= Task requirements =
Take every line containing "study" from the material and copy it.

= Data shown =
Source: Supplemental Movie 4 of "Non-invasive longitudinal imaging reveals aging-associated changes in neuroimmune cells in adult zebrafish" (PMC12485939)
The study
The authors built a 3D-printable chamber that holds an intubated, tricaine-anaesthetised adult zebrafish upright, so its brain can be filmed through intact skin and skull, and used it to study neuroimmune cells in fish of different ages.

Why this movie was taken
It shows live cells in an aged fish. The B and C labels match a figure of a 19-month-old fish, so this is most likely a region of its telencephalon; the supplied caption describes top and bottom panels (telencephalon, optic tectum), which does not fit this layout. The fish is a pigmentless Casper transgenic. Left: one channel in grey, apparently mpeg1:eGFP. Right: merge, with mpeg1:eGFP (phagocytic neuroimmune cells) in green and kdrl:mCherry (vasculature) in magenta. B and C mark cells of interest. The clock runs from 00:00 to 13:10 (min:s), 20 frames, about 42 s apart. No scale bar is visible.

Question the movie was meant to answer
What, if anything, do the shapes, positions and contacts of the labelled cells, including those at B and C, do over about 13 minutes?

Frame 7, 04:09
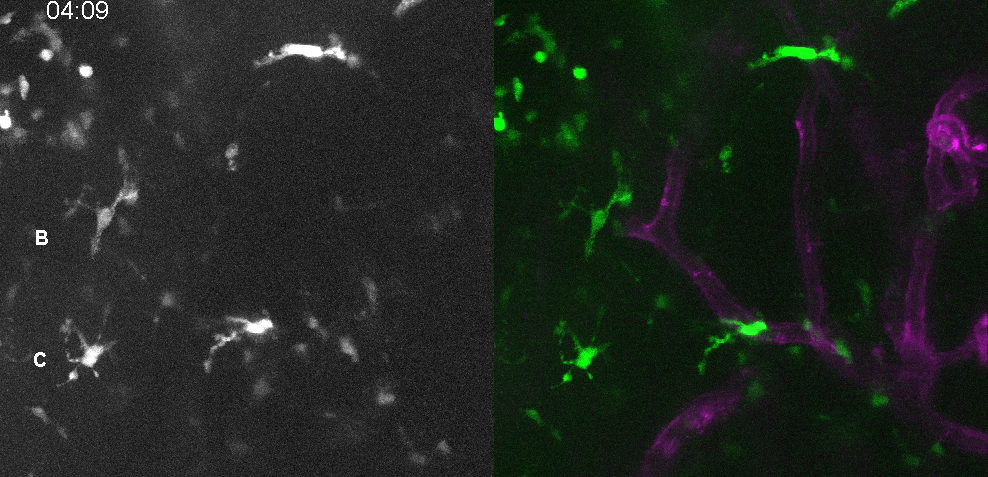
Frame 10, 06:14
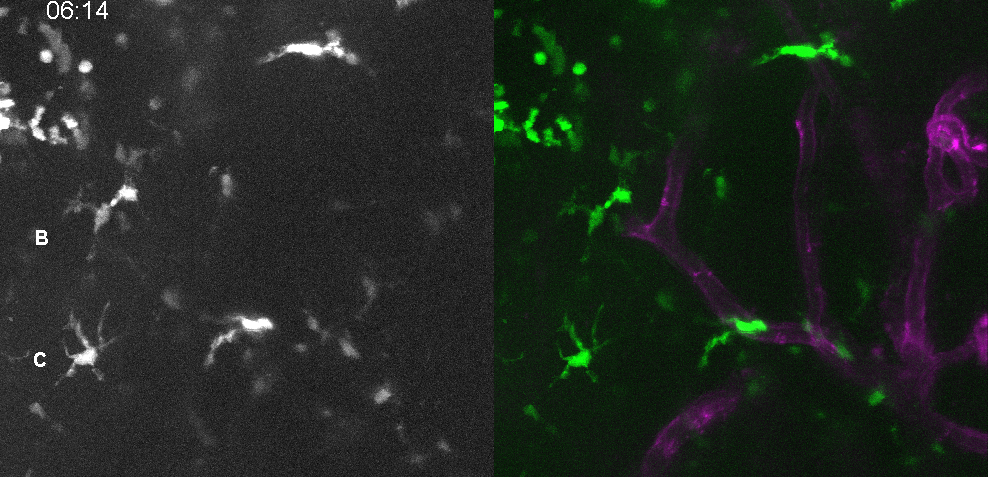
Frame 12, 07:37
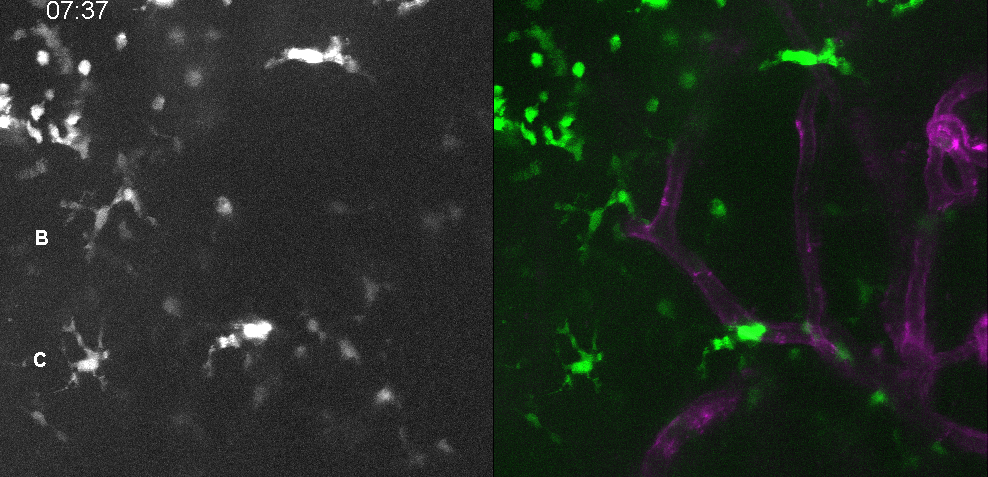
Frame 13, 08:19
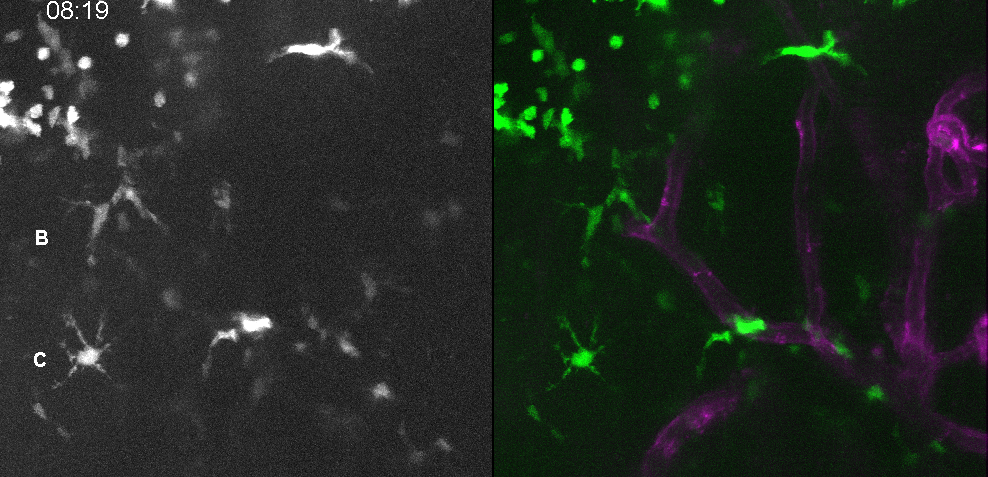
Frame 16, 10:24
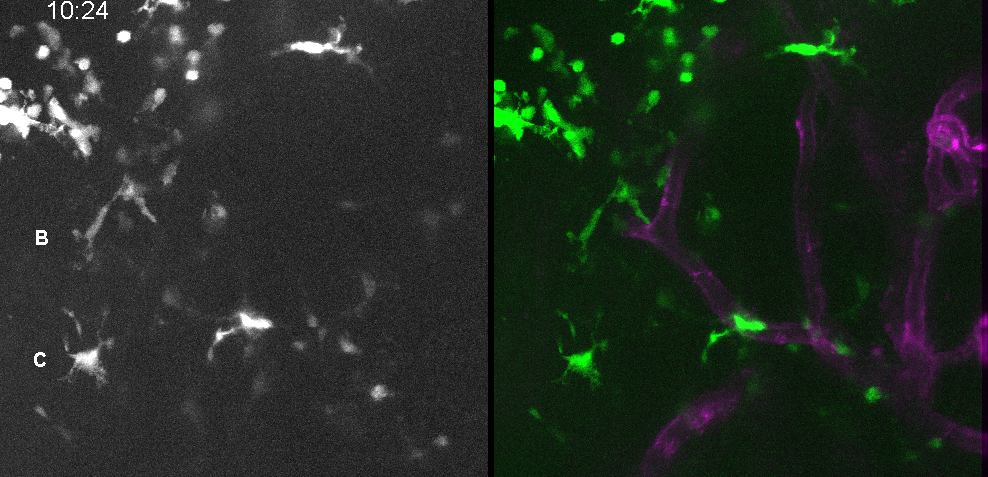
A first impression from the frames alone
Rounded phagocytes build up into a dense mass within minutes while the branched cells nearby stay put. Seen: scattered round bodies give way to bent, elongated cells around 06:14, then to a near-continuous saturated mass from about 09:00 that lasts to the end. Faint bodies beside B and between C and the perivascular cell keep roughly the same brightness, so a uniform focus change does not easily explain the gain. Established: in other tissues leukocytes can accumulate in minutes around damage. Inference: local recruitment or aggregation, possibly provoked by the imaging laser or by hidden injury, with tissue tilting into the plane as the main rival. Some cells brighten without moving sideways, which favours tilt for part of the change.

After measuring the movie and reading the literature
Immune-cell "pile-up" is probably tissue drifting into focus
In a film of one aged zebrafish's brain, immune cells seem to crowd into one corner within minutes; around that crowd a few cells simply brighten where they already are while many cells elsewhere dim, so a slow shift in depth is the likeliest cause, although cells inside the crowd could not be followed well enough to prove it.

The first reader saw green phagocytes build into a dense mass at the upper-left edge of one aged fish's telencephalon and suggested recruitment, with tissue tilt as the main rival.

What could not be shown comes first. The raw depth stacks are not available, and inside the mass only 1 of 12 bodies could be traced back to a fade-in; 6 were lost while still bright and 5 almost at once, in a crowded, saturated area. Faint precursors were no commoner than chance at new sites against the same corner (1 of 24). The mass and its neighbours rise over the same minutes, but frame-to-frame only 3 of 7 gaining signals follow it, and the perivascular cell's opposite trend disappears.

The build-up itself is there: the bright area roughly triples and detected bodies go from about 15 to nearly 40. The claim of steady neighbours is wrong. Of 34 sites elsewhere, 20 dim by more than 15%, 8 hold and 6 brighten; bleaching may contribute. The vessels cannot serve as a reference, because the magenta channel is one still picture in all 20 frames.

The surroundings favour a shift in depth. In the same corner outside the mass, 4 of 14 bodies brighten in one place, against 0 of 30 in the rest of the field with the same tracker. Of three cells inspected by hand, all rise from near background and two sharpen from blur. One migrating cell, tracked over 78 pixels, shows that sideways travel would be visible, and no clear front enters from the edge. The movie was shifted sideways by up to 10 pixels to correct motion. The source figure shows a dense green band touching the filmed box, and a rendering shows a curved, cell-rich layer over the brain.

The authors list drift as a limitation but do not discuss the mass. A review warns that small axial displacements create false dynamics. After injury to adult zebrafish meninges, neutrophils gather over hours. The one other time-lapse file, from a young fish, shows no such mass; no second aged-fish film exists here.

Verdict: a real change in the images, probably (about 70%) tissue entering the imaged depth. Seen: in-place brightening of 4 of 14 neighbours and dimming of 20 of 34 sites. Untested: the depth shift itself, the layer involved, and whether some cells in the mass truly crawl. The same shift might also affect the paper's cells B and C; that is inference.

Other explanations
1. Genuine recruitment or aggregation as main cause: about 15%. For: shape changes; 6 of 12 mass bodies are lost while bright rather than faded; few precursors. Against: no inward front, fade-in confined to the corner (4 of 14 vs 0 of 30), second patch at another edge, 20 of 34 sites dim. Vertical arrival cannot be excluded. No laser-power control exists.
2. Roughly equal mixture of drift and real crawling in the overlying layer: about 12%.
3. Display scaling, lateral drift alone or rising reporter: about 3% together. A background-subtracted 180-level rise in single cells with dimming elsewhere excludes scaling; registration crops rather than adds tissue.
Bleaching may explain part or all of the dimming (20 of 34), which would remove that support for drift; it cannot produce the gain. A tracking positive control exists: one migrating cell moved about 78 px; only one such cell was counted.

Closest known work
Nearest: PMC7187339 (opened, passages): multiphoton motion-artefact review; small axial displacements give false dynamics. Same mechanism; differs in organism and in this event. PMC12485939 (opened, source): same movie, drift named as a limitation, this event not reported. PMC13107746 (opened, passages): adult zebrafish meninges after deliberate vessel injury; lyz+ neutrophils accumulate within a few hours and densely by 10 h; differs in injury, marker and speed. PMC4073275 and PMC7237208: search openings only. Left as new: only the identification of this particular artefact in this movie, and that its vessel channel is a still.

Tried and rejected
Vessels as focus reference: impossible, frozen image. Precursor test: did not support drift (1 of 24 above the local null). Whole-trace correlation as proof of synchrony: withdrawn as trend-driven; differenced values are mixed. Tracking within the mass: 5 of 12 lost early through crowding and saturation. Global scaling: rejected. My first draft's claim that the mass mostly brightens in place is withdrawn; it holds for 4 of 14 bodies outside the mass.

= Answer for the task =
The study
The authors built a 3D-printable chamber that holds an intubated, tricaine-anaesthetised adult zebrafish upright, so its brain can be filmed through intact skin and skull, and used it to study neuroimmune cells in fish of different ages.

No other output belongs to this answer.